§ **Task instructions**:
Write all of the entries out again exactly, but not the images.
☆ ☆ ☆ ☆
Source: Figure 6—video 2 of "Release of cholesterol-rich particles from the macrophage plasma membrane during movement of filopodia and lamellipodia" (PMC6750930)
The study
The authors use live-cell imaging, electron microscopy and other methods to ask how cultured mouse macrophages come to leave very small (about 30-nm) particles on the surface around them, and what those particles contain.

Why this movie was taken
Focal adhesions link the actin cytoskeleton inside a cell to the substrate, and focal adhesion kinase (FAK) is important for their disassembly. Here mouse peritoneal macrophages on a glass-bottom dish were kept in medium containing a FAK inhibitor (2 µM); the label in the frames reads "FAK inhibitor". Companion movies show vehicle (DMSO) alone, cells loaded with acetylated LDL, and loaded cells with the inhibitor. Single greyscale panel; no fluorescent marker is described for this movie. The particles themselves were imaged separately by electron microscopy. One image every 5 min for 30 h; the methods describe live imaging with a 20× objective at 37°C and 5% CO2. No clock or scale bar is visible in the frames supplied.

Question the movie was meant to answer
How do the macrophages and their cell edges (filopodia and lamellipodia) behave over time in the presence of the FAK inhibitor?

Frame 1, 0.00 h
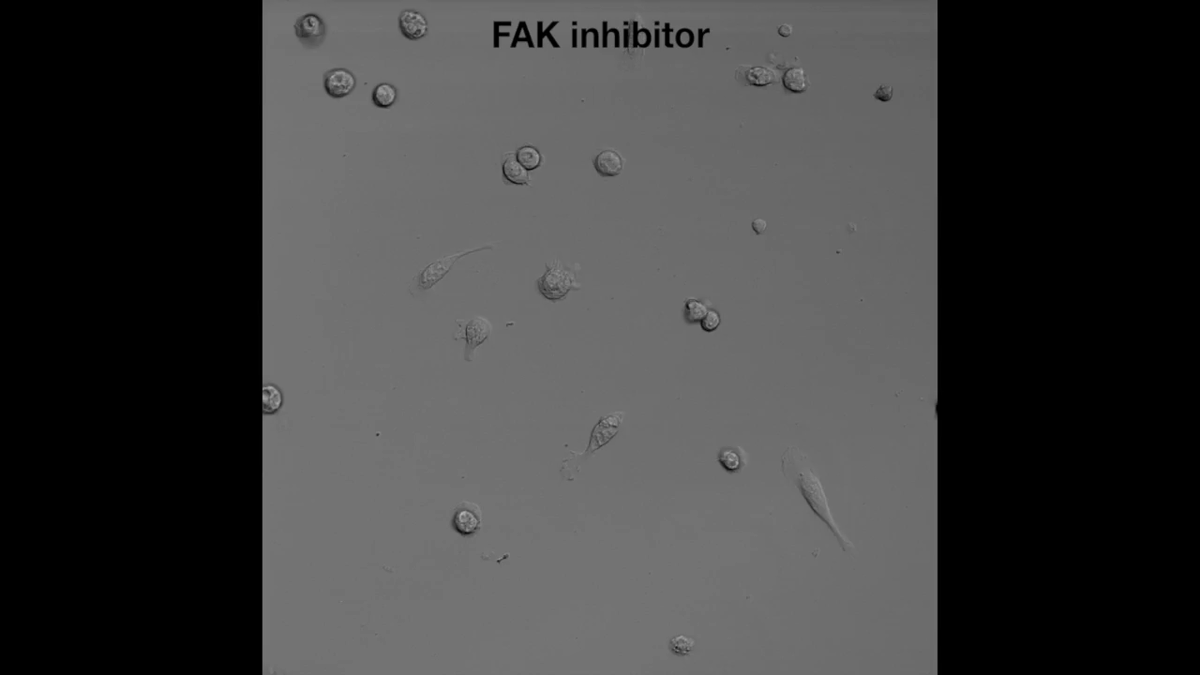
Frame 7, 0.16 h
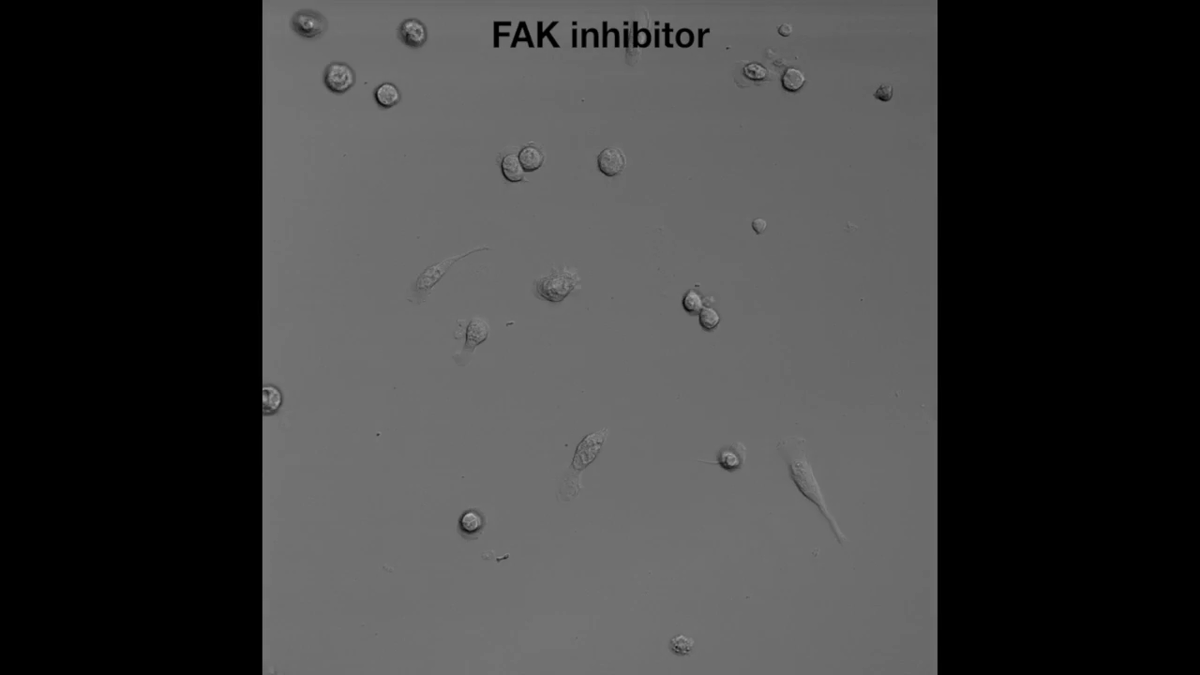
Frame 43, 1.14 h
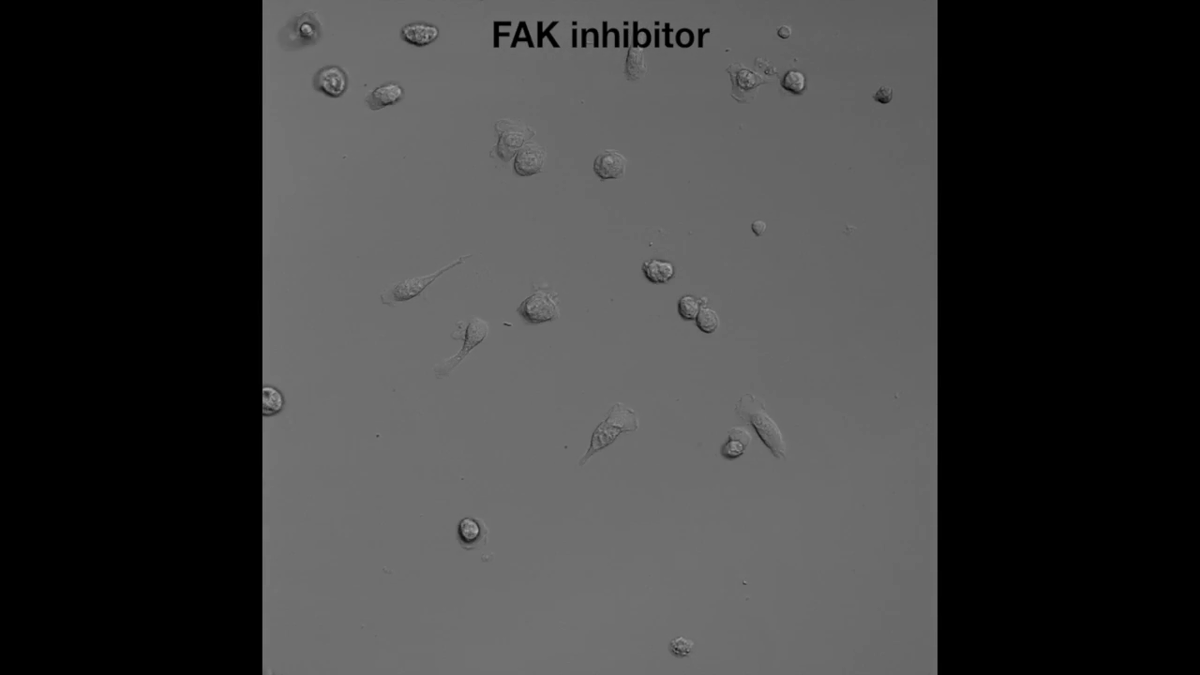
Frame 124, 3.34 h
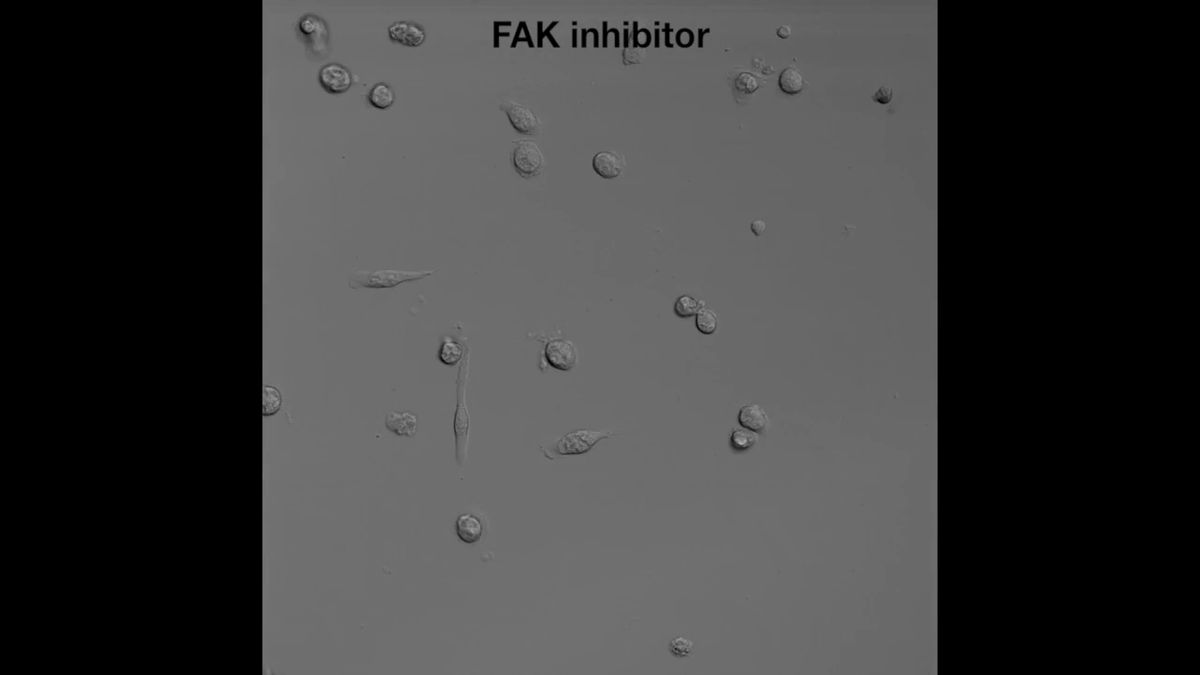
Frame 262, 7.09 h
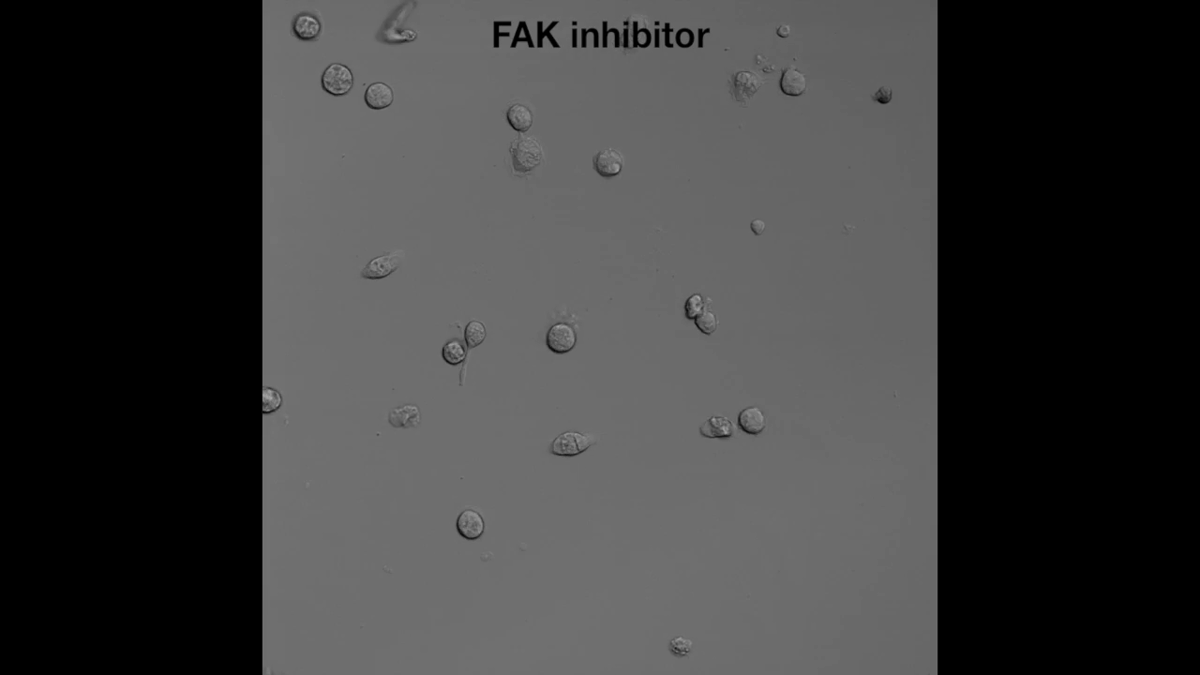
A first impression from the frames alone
A ragged patch on the glass seems to hold one position for the whole movie and outlast the macrophage beside it. Seen: at 0.00-1.14 h a ragged patch sits against this cell's flank. A similar small patch is at nearly the same spot at 3.4 h, through the cell's rounding, blebbing and rupture (12.07 h), and still at 30.00 h next to the ghost. Inference: it may be membrane or adhesion-rich material left on the glass and no longer joined to a living cell, which makes it the best light-microscopy candidate here for the deposits the study asks about. It is partly hidden by the cell around 1.7-2.6 h, so continuity is not proven, and 30-nm particles cannot be resolved.

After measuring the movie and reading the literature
Speck on glass persists beside a dying macrophage
One small speck beside a macrophage stays in place for 30 hours, but it was there from the first image, the undrugged dish has equally lasting specks, and the ragged material attached to it changes, so it is not shown to be membrane the cell left behind.

Whether this patch is membrane left by a macrophage cannot be told from the movie: it has no label, and the tests that could tie the patch to the cell's death were inconclusive.

What is seen is narrower. In this one patch a dark core with a bright rim keeps its place to about one pixel in 348 measured frames, far above background contrast, and in 96% of all frames by a second method. It is present in the first image. A round cell sits on it for about 40 minutes (1.9-2.55 h), and it is at the same pixel when that cell leaves; that it is the same object is inferred. It outlasts the neighbouring macrophage. Its appearance is less constant: it matches its later form poorly before 2 h and better after 12 h.

The ragged lower lobe is not constant. At 2.6-4.1 h its pattern differs from the later one, although the spot was not empty. It resembles the later form already at 6.8-10.3 h, while the living cell lies against it and its shadow falls in the box; after rupture at about 12 h the match is 0.93. Material may thus have been added or rearranged any time between 4 and 12 h. Looking only at the side away from the cell, the match rises from 0.54 to 0.78 when the cell rounds, but neighbouring intervals overlap chance. Deposition by the dying cell is possible, not shown.

Other cells give little support. Of eight cells seen to become ghosts in three movies, two had residue alongside, judged by eye: this one and one in the vehicle movie. Three flecks tracked in the vehicle movie also hold position for 30 h, one of them with no cell near, so persistence needs neither the inhibitor nor membrane. Another ragged clump in the present movie held position in only 49% of frames.

The link to the paper's 30-nm particles is weak. In two correlative figures dense lawns lie where the live image looks blank. Texture over one such lawn was 0.29 and 0.56, against 0.21-0.39 on blank glass; the higher value lies between two cells.

The figures opened for this experiment show lawns, not this patch, and the passages read do not mention it. Material left by moving macrophages is the source paper's own result, and residue left by dying cells was reported in 2025 (PMC12528690). What remains is one lasting speck of unknown nature. A membrane dye, annexin and SEM at this spot would settle it.

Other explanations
1. Wholly inert pre-existing debris (about 22%). FOR: there at frame 1; like flecks in DMSO away from cells. AGAINST: the lobe changes, though a passing cell could rearrange debris.
2. Wholly macrophage membrane or adhesion remnant, core laid down before filming (about 13%). FOR: beside a cell at frame 1; lobe touches that cell; survives a round cell crossing. AGAINST: no deposition seen; flecks occur without cells.
3. Visible form of the 30-nm lawn (about 3%). AGAINST: in two correlative figures dense SEM lawns lie where the live image looks blank. Texture in one field: 0.29 and 0.56 over lawn, 0.21-0.39 on blank glass, 5.9 on a cell. The 0.56 exceeds blank; it is between two cells' halos. Boxes were placed by eye and those dishes were iridium-coated, so the comparison is indirect.
4. Part of the living round neighbour or a video artefact (about 2%). AGAINST: the core does not move with that cell; 371 distinct images.
FAK-inhibitor effect: not testable from one dish per condition, and lasting flecks also occur in DMSO.

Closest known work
PMC6750930 (source, opened in passages): living macrophages leave membrane on the substrate. Same idea; differs in 30-nm size and electron-microscopic identification.
PMC12528690 (opened in passages): dying cells leave an adherent 'footprint of death' in 80-99% of apoptotic A431, HUVEC, MEF and HeLa cells. Possibly the same for the lobe; differs because here it is one unlabelled macrophage, death type and timing of deposit are unproven, and only 2 of 8 sites show anything.
What is left as new: at most one 30-h unlabelled record of a lasting patch beside a dead macrophage; no new mechanism.
PMC11473597, PMC7617726 (not opened, abstracts): migrasomes; no retraction-fibre chain seen here.

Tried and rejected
My first draft held that the lobe was absent at 3.5-4.1 h and left at the time of death. A repeat with a matched null and with the half away from the cell did not give a clean step, so that is withdrawn to a possibility.
Static-texture counts (28 FAK inhibitor, 38 DMSO, 11 acLDL, 22 acLDL + inhibitor) include cell edges and cannot compare treatments. First version returned nothing.
Darkest point in a wider box was captured by the cell's shadow in frames 1-67 and 200-380. Lobe SD over time was contaminated by the cell.
Death-site survey: of ten sites viewed, eight went from cell to ghost; 690,305 had granules before death and was not counted as a remnant; two others were not deaths in view. Judged by eye, unblinded.
Not possible here: membrane or annexin label, SEM of this spot.
☆ ☆ ☆ ☆
§ **Result of the exercise**:
Source: Figure 6—video 2 of "Release of cholesterol-rich particles from the macrophage plasma membrane during movement of filopodia and lamellipodia" (PMC6750930)
The study
The authors use live-cell imaging, electron microscopy and other methods to ask how cultured mouse macrophages come to leave very small (about 30-nm) particles on the surface around them, and what those particles contain.

Why this movie was taken
Focal adhesions link the actin cytoskeleton inside a cell to the substrate, and focal adhesion kinase (FAK) is important for their disassembly. Here mouse peritoneal macrophages on a glass-bottom dish were kept in medium containing a FAK inhibitor (2 µM); the label in the frames reads "FAK inhibitor". Companion movies show vehicle (DMSO) alone, cells loaded with acetylated LDL, and loaded cells with the inhibitor. Single greyscale panel; no fluorescent marker is described for this movie. The particles themselves were imaged separately by electron microscopy. One image every 5 min for 30 h; the methods describe live imaging with a 20× objective at 37°C and 5% CO2. No clock or scale bar is visible in the frames supplied.

Question the movie was meant to answer
How do the macrophages and their cell edges (filopodia and lamellipodia) behave over time in the presence of the FAK inhibitor?

Frame 1, 0.00 h
Frame 7, 0.16 h
Frame 43, 1.14 h
Frame 124, 3.34 h
Frame 262, 7.09 h
A first impression from the frames alone
A ragged patch on the glass seems to hold one position for the whole movie and outlast the macrophage beside it. Seen: at 0.00-1.14 h a ragged patch sits against this cell's flank. A similar small patch is at nearly the same spot at 3.4 h, through the cell's rounding, blebbing and rupture (12.07 h), and still at 30.00 h next to the ghost. Inference: it may be membrane or adhesion-rich material left on the glass and no longer joined to a living cell, which makes it the best light-microscopy candidate here for the deposits the study asks about. It is partly hidden by the cell around 1.7-2.6 h, so continuity is not proven, and 30-nm particles cannot be resolved.

After measuring the movie and reading the literature
Speck on glass persists beside a dying macrophage
One small speck beside a macrophage stays in place for 30 hours, but it was there from the first image, the undrugged dish has equally lasting specks, and the ragged material attached to it changes, so it is not shown to be membrane the cell left behind.

Whether this patch is membrane left by a macrophage cannot be told from the movie: it has no label, and the tests that could tie the patch to the cell's death were inconclusive.

What is seen is narrower. In this one patch a dark core with a bright rim keeps its place to about one pixel in 348 measured frames, far above background contrast, and in 96% of all frames by a second method. It is present in the first image. A round cell sits on it for about 40 minutes (1.9-2.55 h), and it is at the same pixel when that cell leaves; that it is the same object is inferred. It outlasts the neighbouring macrophage. Its appearance is less constant: it matches its later form poorly before 2 h and better after 12 h.

The ragged lower lobe is not constant. At 2.6-4.1 h its pattern differs from the later one, although the spot was not empty. It resembles the later form already at 6.8-10.3 h, while the living cell lies against it and its shadow falls in the box; after rupture at about 12 h the match is 0.93. Material may thus have been added or rearranged any time between 4 and 12 h. Looking only at the side away from the cell, the match rises from 0.54 to 0.78 when the cell rounds, but neighbouring intervals overlap chance. Deposition by the dying cell is possible, not shown.

Other cells give little support. Of eight cells seen to become ghosts in three movies, two had residue alongside, judged by eye: this one and one in the vehicle movie. Three flecks tracked in the vehicle movie also hold position for 30 h, one of them with no cell near, so persistence needs neither the inhibitor nor membrane. Another ragged clump in the present movie held position in only 49% of frames.

The link to the paper's 30-nm particles is weak. In two correlative figures dense lawns lie where the live image looks blank. Texture over one such lawn was 0.29 and 0.56, against 0.21-0.39 on blank glass; the higher value lies between two cells.

The figures opened for this experiment show lawns, not this patch, and the passages read do not mention it. Material left by moving macrophages is the source paper's own result, and residue left by dying cells was reported in 2025 (PMC12528690). What remains is one lasting speck of unknown nature. A membrane dye, annexin and SEM at this spot would settle it.

Other explanations
1. Wholly inert pre-existing debris (about 22%). FOR: there at frame 1; like flecks in DMSO away from cells. AGAINST: the lobe changes, though a passing cell could rearrange debris.
2. Wholly macrophage membrane or adhesion remnant, core laid down before filming (about 13%). FOR: beside a cell at frame 1; lobe touches that cell; survives a round cell crossing. AGAINST: no deposition seen; flecks occur without cells.
3. Visible form of the 30-nm lawn (about 3%). AGAINST: in two correlative figures dense SEM lawns lie where the live image looks blank. Texture in one field: 0.29 and 0.56 over lawn, 0.21-0.39 on blank glass, 5.9 on a cell. The 0.56 exceeds blank; it is between two cells' halos. Boxes were placed by eye and those dishes were iridium-coated, so the comparison is indirect.
4. Part of the living round neighbour or a video artefact (about 2%). AGAINST: the core does not move with that cell; 371 distinct images.
FAK-inhibitor effect: not testable from one dish per condition, and lasting flecks also occur in DMSO.

Closest known work
PMC6750930 (source, opened in passages): living macrophages leave membrane on the substrate. Same idea; differs in 30-nm size and electron-microscopic identification.
PMC12528690 (opened in passages): dying cells leave an adherent 'footprint of death' in 80-99% of apoptotic A431, HUVEC, MEF and HeLa cells. Possibly the same for the lobe; differs because here it is one unlabelled macrophage, death type and timing of deposit are unproven, and only 2 of 8 sites show anything.
What is left as new: at most one 30-h unlabelled record of a lasting patch beside a dead macrophage; no new mechanism.
PMC11473597, PMC7617726 (not opened, abstracts): migrasomes; no retraction-fibre chain seen here.

Tried and rejected
My first draft held that the lobe was absent at 3.5-4.1 h and left at the time of death. A repeat with a matched null and with the half away from the cell did not give a clean step, so that is withdrawn to a possibility.
Static-texture counts (28 FAK inhibitor, 38 DMSO, 11 acLDL, 22 acLDL + inhibitor) include cell edges and cannot compare treatments. First version returned nothing.
Darkest point in a wider box was captured by the cell's shadow in frames 1-67 and 200-380. Lobe SD over time was contaminated by the cell.
Death-site survey: of ten sites viewed, eight went from cell to ghost; 690,305 had granules before death and was not counted as a remnant; two others were not deaths in view. Judged by eye, unblinded.
Not possible here: membrane or annexin label, SEM of this spot.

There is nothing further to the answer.